第6章 伺候(2 / 3)
楚染就凑得愈近,指尖触碰到她的唇角。指尖冰冷的温度似穿过喉咙,透过血肉直达心底,拂过一阵温暖的春风。
陆莳身上没来由的一股燥热。
她伸手,就想拂开楚染的手。楚染习武,就凭她几招制服盗匪,就不是陆莳软绵绵的力道可比拟的。楚染反捉住她的手,指腹在她染着薄薄汗水的手心来回摩挲,嗤笑道:“陆相紧张得手中出汗了。”
闻她放肆的笑声,陆莳大感窘迫,手心酥痒难耐,她终是出声道:“殿下请自重。”
“你我本就有婚约,何谈自重,再者你囚禁我,想的不就是我伺候你?”楚染笑意深厚,发觉这个陆莳确实矜持,稍稍逗弄就羞得耳尖通红。
她大方地放过陆莳的手心,反去抚摸她的耳尖。寻常如玉的耳朵红得如同殷红的丹果,摸着也柔软。小巧的耳上有一玉质耳坠,典雅莹润,她稍稍用力去摸了摸耳坠,陆莳蹙眉。
“弄疼你了。”楚染的声音带着软糯。
若非知晓她不当的用心,陆莳险些以为她性子绵软,不下小弄痛她了。
陆莳的手被她攥着,动弹不得,唯有阖眸由着她去闹。睁眼阖眸都是一片漆黑,睫羽轻颤,陡然觉得留下楚染并非是一件善事。
她欲说‘我放你离开’,可一想到如今局势,就抿唇忍了忍,前世两人也有过欢好之事,此刻应当算不得什么。
楚染脑海里也曾忆起梦中之事,忽而知晓陆莳敏感之处,只是陆莳瞎了。
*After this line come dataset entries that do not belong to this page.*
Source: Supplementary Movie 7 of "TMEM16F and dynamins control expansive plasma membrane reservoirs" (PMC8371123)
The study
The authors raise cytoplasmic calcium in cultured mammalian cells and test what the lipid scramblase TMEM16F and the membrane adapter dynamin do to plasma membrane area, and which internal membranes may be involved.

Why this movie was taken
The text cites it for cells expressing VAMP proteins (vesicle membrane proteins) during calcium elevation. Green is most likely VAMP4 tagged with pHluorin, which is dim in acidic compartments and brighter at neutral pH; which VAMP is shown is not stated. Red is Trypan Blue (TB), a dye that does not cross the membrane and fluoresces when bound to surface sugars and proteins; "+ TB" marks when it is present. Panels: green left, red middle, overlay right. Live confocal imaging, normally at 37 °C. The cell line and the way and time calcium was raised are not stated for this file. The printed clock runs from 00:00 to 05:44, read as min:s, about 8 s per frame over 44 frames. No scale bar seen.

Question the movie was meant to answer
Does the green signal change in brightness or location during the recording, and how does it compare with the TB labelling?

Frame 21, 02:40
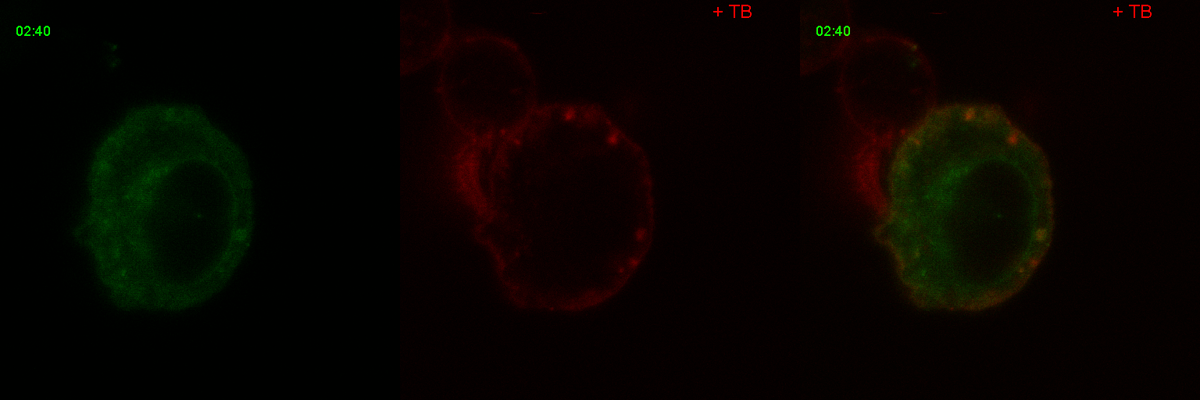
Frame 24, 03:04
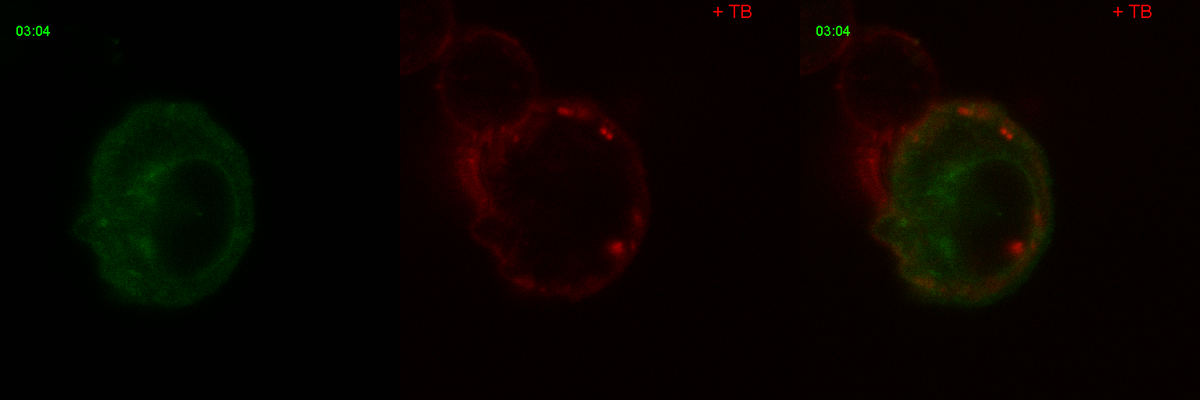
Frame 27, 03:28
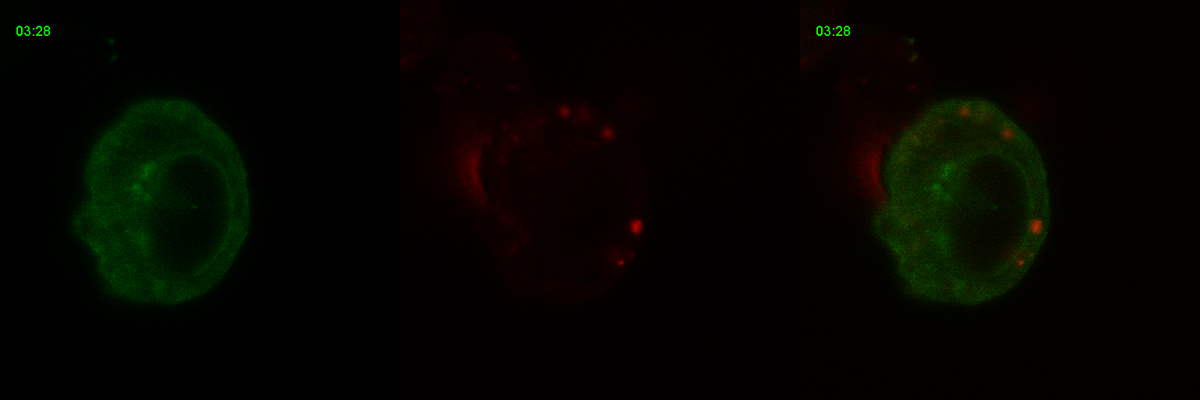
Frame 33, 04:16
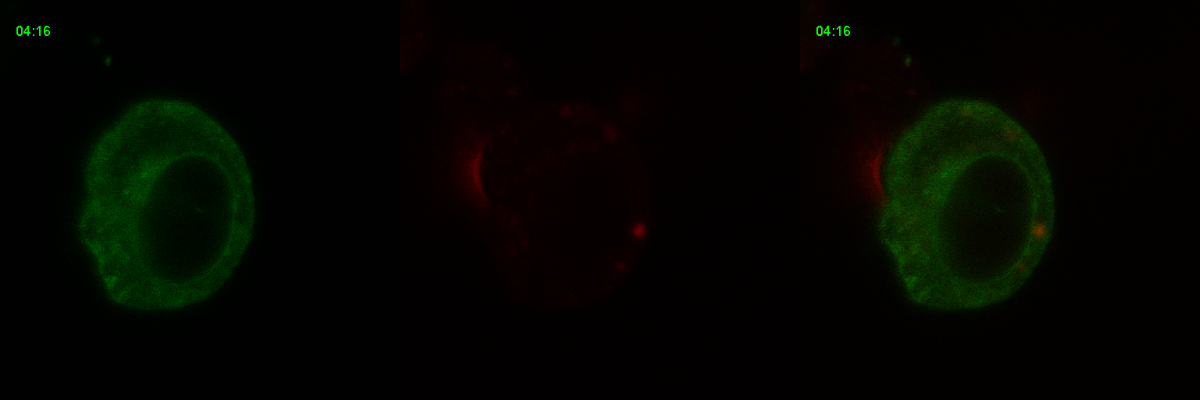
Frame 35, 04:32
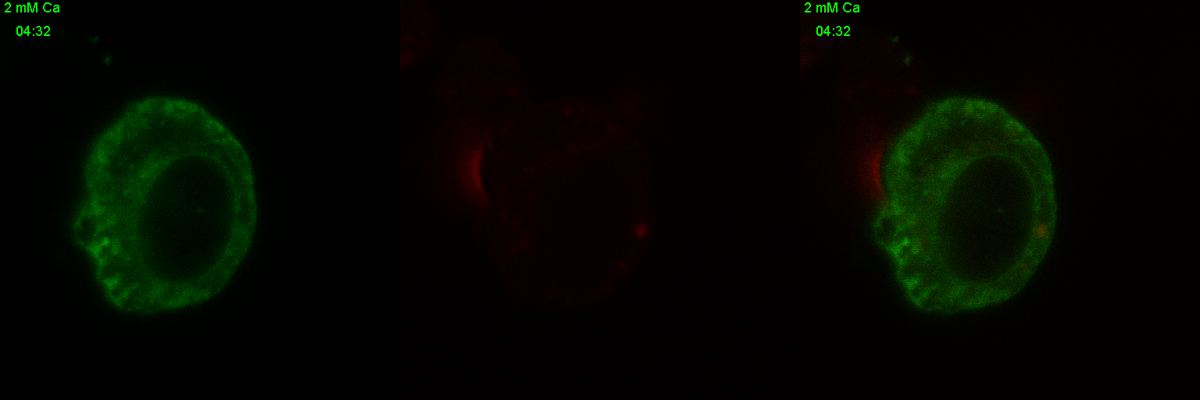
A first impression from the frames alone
A lasting surface-connected pocket that empties faster when calcium returns and refills at the same site. Frames: a dye body beside the nucleus appears in the first dye exposure after calcium, outlasts washout at 03:28, keeps about 60% of its signal for 48 s, then loses roughly a third in one interval at 04:32 after '2 mM Ca' returns. Other retained bodies fade with it. A very bright body is at about the same place at 05:20 and strengthens further over the next intervals. Inference: this may be one durable invagination with a narrow neck that calcium widens, a membrane store gated at its neck and not a sealed endosome. Alternatives are faster washout from the solution change, a focus shift, or a new pocket at the same place.

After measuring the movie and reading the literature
Trapped dye leaves faster after second calcium pulse
In one cell, dye left behind in four pockets near the cell edge leaked out slowly after washing and two to ten times faster when calcium was given again, and the largest pocket then took up dye again at the same place; whether calcium or the solution change caused this is untested.

What is missing comes first: no calcium-free solution change was made at the same stage, so the cause of the faster dye loss is untested. The evidence is one cell and one second calcium pulse.

When this cell first receives calcium, a spot bright in the green VAMP reporter forms between the nucleus and the cell edge (frames 16-20). Trypan Blue, a dye that stays outside membranes, then enters the same spot. After washing at 03:28 the cell rim clears at once, but the body keeps 53% of its signal over 48 s, draining at about 0.008 per second. When '2 mM Ca' returns, green rises across the cell in the same frame and the body loses 42% and then 37% in two intervals, about 0.063 per second. All four of four retained bodies speed up, 2 to 10 fold; two of them are faint. External debris and body width do not change, so bleaching and gross defocus are poor explanations.

Several measurements go the other way. The two brightest bodies already dip before the calcium label, in a blurred frame. In Movie 3, with no second calcium pulse, five of six bodies also sped up modestly in one window (median about 0.006 to 0.009 per second, one body to 0.034). These rates stay below those here, but show that loss is not always smooth. Green did not clearly recover as dye left.

At 05:20 the main body refills within one pixel of its last position, with four times the first-frame gain of the first exposure while the rim is 1.26-fold brighter. Same-site refilling is firm in two of four bodies; the other two were nearly empty. The signal then saturates, and a new bright body appears elsewhere.

The best reading is that calcium increased access between lasting pockets and the outside. Whether a neck stayed open and widened, as the reader proposed, or had closed and reopened, is not settled. Several Movie 3 bodies held dye but showed little refilling when dye returned, so slow loss does not prove an open neck.

The paper already argues that calcium opens dynamin-constricted invaginations. Its figure for this experiment draws one calcium pulse and no kinetics per pocket. In lung lamellar bodies, calcium entering after fusion is known to speed dye exchange through the pore. What remains new is following the same pockets through a second pulse. That makes it a new case of a known kind, real in the pixels but unreplicated.

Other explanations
1) Sealed after washout, reconnected by calcium (about 25%, inside the 55%). For: several Movie 3 bodies holding dye show little or no refill when TB returns, so retention need not mean an open neck. Against: nothing here excludes it.
2) Faster washout or flow with the calcium solution (about 22%). For: no matched calcium-free switch; dip before the label. Against: debris unchanged; little change at the calcium-off switch, a weak control.
3) Focus or shape change (about 13%). For: the cell bulges at frame 34, frame 33 is blurred. Against: loss is not recovered, width stable, main body refills at the same xy.
4) Direct calcium or charge effect on dye binding or fluorescence (about 8%). For: scrambling makes the outer face negative and TB is anionic (established knowledge). Against: no recovery after calcium removal; strong TB labelling follows.
5) Bleaching (about 2%): would not accelerate; debris constant.
Separate question, late body is a new pocket at the same place (about 15%). For: a new body appears at (152,298), and the late body is larger and touches the edge; whole-band correlation of frame 33 with 41 is only 0.08. Against: 1 px agreement and unbroken residual to frame 40.

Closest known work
PMC4265738 (opened), nearest: after lung lamellar bodies fuse, calcium entry speeds dye loss and entry through the pore via synaptotagmin-7. Left as new: a different compartment, and the same bodies followed before and after a second calcium pulse, in one cell.
PMC8371123 (source, opened): same pockets and dye, calcium opens them; lacks second-pulse emptying and refilling.
PMC12526769 (opened): calcium triggers dynamin closure of preexisting omega profiles in chromaffin cells; opposite direction.
PMC6345885 (opened): calcium expands Jurkat surface membrane with reversible FM4-64 labelling; no single pockets in the passages read.
PMC2882333 and PMC10501449 (abstracts only): post-fusion calcium in lung cells; pores of large vesicles that expand and constrict.

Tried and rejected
Bleaching, gain and splicing: external debris constant, clock continuous. First tracking jumped to neighbours or the rim in frames 21-25; redone in a check, and the a check values for 21-25 discarded. Unquenching of green as independent proof of emptying: not seen. Frame 33-to-41 band correlation 0.08 (40-to-41 0.59): no general same-site pattern shown. Strengthening after frame 42: unmeasurable, saturated. My earlier statement that Movie 3 bodies never speed up together was wrong: 5 of 6 rose modestly in one window; corrected here. My statement that all four bodies lose fastest in one and the same interval was also too strong and is withdrawn. Movie 2 (K7r dye) was viewed only.

她放开陆莳,想起一计,毫无征兆地亲上她的颈子。
轻轻的动作没有让陆莳感觉异样,颈间的湿热感反让陆莳不安的心放松下来,她轻轻呼出一口气,楚染就已坐直身子。
阿秀恰好端着白粥入内,面色带着焦急,但见陆相好端端地坐在远处,就放下心来,将动作放轻了很多。
楚染接过粥,好心地提醒陆莳:“陆相的粥应当冷了,当换一份过来。”
这是又要支开阿秀?
陆莳道:“不用了,我饱了。”
楚染大口喝粥,小菜也可口,搭配正好,闻言就与阿秀道:“你们就是这么伺候丞相?晚上不吃,隔着一夜更容易伤了脾胃。”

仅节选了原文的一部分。